I'm curious to the reasoning behind moving a bunch of standard library stuff to external packages, listed at the end of the blog post. Faster compiling? Smaller executables? Faster development for each now separate package?
I don't know the specific motivation here but in general it's for package development to not be tied to the language release. People also generally have different backwards compatibility expectations for the stdlib vs a regular library and that constrains the development of the package. In Python the meme is that stdlib is where packages go to die. Not all large stdlib languages feel that way. Clojure, for example, has a pretty sizeable stdlib while being code frozen without a lot of demand for change. In general, however, language developers prefer not having things in stdlib.
I saw that list, and figured that they were distancing themselves from obsolete encryption (MD5 & SHA-1), as well as remove database management from their scope (which seems like the right move, IMO).
It seems like maybe there are some new features that weren't in the previous release candidate? I don't remember default values for objects being a thing. Maybe just me though?
That is a new and welcome change, in my opinion. I have a bit of experience with Nim and when you defined a type (object), you couldn't define default values. The workaround was making or overloading a new() function with default values instead.
Oh, yeah, don't get me wrong, I like the change. I just figured the difference between a release candidate and the actual release would just be bug fixes and such.

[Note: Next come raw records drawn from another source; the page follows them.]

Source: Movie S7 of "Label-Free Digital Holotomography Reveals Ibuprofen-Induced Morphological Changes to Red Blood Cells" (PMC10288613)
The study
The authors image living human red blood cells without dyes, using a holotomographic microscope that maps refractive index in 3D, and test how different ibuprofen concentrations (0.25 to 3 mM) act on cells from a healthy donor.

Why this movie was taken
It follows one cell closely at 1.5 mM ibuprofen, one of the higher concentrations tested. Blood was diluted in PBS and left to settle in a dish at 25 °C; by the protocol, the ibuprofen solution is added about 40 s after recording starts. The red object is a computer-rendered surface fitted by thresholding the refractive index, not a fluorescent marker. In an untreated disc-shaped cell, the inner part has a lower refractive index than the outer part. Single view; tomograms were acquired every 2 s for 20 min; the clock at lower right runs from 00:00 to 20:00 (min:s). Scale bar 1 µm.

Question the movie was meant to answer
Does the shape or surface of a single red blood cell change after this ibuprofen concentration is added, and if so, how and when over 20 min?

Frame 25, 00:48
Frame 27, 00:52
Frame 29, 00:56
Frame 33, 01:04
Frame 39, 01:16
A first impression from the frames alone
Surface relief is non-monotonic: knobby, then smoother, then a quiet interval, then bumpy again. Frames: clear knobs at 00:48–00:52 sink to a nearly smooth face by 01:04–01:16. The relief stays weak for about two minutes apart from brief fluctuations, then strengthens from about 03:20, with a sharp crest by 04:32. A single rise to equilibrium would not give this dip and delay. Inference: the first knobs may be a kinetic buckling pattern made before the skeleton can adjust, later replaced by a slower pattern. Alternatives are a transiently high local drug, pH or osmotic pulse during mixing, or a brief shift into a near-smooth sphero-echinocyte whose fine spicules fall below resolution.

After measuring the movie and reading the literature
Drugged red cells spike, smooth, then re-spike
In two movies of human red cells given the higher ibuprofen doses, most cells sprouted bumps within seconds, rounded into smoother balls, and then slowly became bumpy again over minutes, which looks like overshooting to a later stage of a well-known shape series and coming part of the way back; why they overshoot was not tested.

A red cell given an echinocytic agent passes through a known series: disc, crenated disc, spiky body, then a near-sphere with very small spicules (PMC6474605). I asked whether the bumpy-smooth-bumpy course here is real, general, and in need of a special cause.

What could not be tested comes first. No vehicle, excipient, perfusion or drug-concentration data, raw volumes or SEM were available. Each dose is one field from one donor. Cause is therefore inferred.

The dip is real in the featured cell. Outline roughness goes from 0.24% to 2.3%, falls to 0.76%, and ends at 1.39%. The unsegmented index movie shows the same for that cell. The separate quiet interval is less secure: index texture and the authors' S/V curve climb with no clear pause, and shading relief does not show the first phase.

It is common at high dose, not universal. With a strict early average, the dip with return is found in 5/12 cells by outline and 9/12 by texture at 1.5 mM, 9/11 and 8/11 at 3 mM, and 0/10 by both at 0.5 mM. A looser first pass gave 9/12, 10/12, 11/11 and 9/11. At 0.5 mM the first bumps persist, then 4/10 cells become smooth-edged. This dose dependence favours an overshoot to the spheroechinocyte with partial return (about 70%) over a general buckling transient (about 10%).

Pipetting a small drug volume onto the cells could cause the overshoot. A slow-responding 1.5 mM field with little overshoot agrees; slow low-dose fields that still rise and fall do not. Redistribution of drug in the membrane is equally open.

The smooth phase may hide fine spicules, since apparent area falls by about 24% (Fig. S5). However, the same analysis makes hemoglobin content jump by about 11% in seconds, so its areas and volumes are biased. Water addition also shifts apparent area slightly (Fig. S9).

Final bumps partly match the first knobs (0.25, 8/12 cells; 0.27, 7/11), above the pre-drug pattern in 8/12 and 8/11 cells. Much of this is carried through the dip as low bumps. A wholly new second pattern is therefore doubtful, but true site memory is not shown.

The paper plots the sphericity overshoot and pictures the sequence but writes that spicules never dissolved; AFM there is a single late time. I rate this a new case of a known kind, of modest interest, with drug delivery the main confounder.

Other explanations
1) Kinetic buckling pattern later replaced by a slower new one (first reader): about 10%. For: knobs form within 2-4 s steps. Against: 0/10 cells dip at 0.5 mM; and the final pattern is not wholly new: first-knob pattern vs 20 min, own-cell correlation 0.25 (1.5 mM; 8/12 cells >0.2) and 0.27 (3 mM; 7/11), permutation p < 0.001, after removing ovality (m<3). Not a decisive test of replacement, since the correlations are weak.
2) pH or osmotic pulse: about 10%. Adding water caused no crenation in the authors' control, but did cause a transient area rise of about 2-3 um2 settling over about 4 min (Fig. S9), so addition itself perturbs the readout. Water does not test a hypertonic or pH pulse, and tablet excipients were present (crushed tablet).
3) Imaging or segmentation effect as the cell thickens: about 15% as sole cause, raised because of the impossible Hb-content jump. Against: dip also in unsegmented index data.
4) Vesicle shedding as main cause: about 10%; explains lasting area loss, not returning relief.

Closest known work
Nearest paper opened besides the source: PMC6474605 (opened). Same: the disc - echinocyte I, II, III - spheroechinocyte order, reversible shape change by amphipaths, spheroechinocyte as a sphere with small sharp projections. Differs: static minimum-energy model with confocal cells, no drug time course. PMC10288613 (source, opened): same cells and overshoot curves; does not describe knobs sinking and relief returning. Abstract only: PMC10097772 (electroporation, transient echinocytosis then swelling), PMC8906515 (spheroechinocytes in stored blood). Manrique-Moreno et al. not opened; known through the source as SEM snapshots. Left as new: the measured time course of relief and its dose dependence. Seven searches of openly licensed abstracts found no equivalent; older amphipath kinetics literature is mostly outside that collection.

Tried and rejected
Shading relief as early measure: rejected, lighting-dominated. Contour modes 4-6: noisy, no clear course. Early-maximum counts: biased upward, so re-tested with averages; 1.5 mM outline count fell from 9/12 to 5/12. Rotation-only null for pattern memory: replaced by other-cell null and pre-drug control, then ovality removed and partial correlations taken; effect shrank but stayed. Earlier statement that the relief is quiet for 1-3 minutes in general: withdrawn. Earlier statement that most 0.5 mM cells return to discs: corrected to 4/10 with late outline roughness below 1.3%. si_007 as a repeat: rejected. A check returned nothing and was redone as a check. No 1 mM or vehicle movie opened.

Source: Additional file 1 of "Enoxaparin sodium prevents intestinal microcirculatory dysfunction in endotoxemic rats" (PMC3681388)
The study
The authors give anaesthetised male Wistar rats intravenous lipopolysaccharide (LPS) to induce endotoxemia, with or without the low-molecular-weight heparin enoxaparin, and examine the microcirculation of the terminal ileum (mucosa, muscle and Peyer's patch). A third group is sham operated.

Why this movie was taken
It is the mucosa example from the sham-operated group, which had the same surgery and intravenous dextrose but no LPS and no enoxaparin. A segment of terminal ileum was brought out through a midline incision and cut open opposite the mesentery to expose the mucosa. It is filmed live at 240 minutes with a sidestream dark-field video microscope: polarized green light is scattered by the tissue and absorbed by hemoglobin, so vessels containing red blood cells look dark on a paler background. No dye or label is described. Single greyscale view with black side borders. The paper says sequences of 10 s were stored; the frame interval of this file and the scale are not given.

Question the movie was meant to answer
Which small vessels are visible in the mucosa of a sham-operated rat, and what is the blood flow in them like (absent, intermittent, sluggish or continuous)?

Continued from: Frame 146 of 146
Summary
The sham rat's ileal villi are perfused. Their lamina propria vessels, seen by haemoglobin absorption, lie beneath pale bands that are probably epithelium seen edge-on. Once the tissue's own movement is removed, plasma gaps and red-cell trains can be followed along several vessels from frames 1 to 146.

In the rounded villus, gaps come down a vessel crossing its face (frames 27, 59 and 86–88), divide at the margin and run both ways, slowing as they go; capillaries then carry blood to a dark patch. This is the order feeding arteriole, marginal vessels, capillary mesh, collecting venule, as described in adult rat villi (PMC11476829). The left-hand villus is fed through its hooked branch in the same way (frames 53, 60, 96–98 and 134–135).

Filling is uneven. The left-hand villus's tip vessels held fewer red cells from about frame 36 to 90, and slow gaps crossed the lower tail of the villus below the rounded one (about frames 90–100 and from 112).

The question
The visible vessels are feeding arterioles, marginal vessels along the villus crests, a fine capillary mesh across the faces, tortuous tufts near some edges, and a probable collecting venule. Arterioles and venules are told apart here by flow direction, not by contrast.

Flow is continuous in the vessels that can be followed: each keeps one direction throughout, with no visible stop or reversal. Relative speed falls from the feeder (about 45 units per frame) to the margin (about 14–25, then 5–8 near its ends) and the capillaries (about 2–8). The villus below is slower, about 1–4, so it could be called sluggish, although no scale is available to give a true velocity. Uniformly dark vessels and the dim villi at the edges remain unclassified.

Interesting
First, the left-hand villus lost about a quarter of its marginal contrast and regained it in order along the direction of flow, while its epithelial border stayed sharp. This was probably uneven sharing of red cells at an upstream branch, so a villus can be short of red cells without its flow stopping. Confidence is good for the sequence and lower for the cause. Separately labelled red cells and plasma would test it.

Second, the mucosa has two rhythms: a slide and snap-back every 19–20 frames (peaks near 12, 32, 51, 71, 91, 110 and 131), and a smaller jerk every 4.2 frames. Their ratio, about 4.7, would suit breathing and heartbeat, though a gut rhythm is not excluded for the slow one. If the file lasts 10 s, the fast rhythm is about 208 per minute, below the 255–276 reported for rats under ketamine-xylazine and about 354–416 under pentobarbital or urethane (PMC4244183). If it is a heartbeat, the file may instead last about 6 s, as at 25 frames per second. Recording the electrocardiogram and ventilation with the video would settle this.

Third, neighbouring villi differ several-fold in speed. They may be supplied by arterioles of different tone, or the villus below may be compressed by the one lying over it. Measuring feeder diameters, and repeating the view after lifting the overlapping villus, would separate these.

I want to love Nim but during my trial run with it. It was a pain in the ass to get set up on my Mac in a way that I could use it easily ie as a repl for quick and dirty prototyping and learning
No issue setting up Nim itself (and I realize my complaint is not fault to Nim itself) but it would be great if this complimentary jupyter kernel for Nim would work on MacOS... Hasn't been maintained in a while: https://github.com/stisa/jupyternim/issues/38
Would be very useful for my workflow as someone who wants to explore Nim for data science-y type tasks.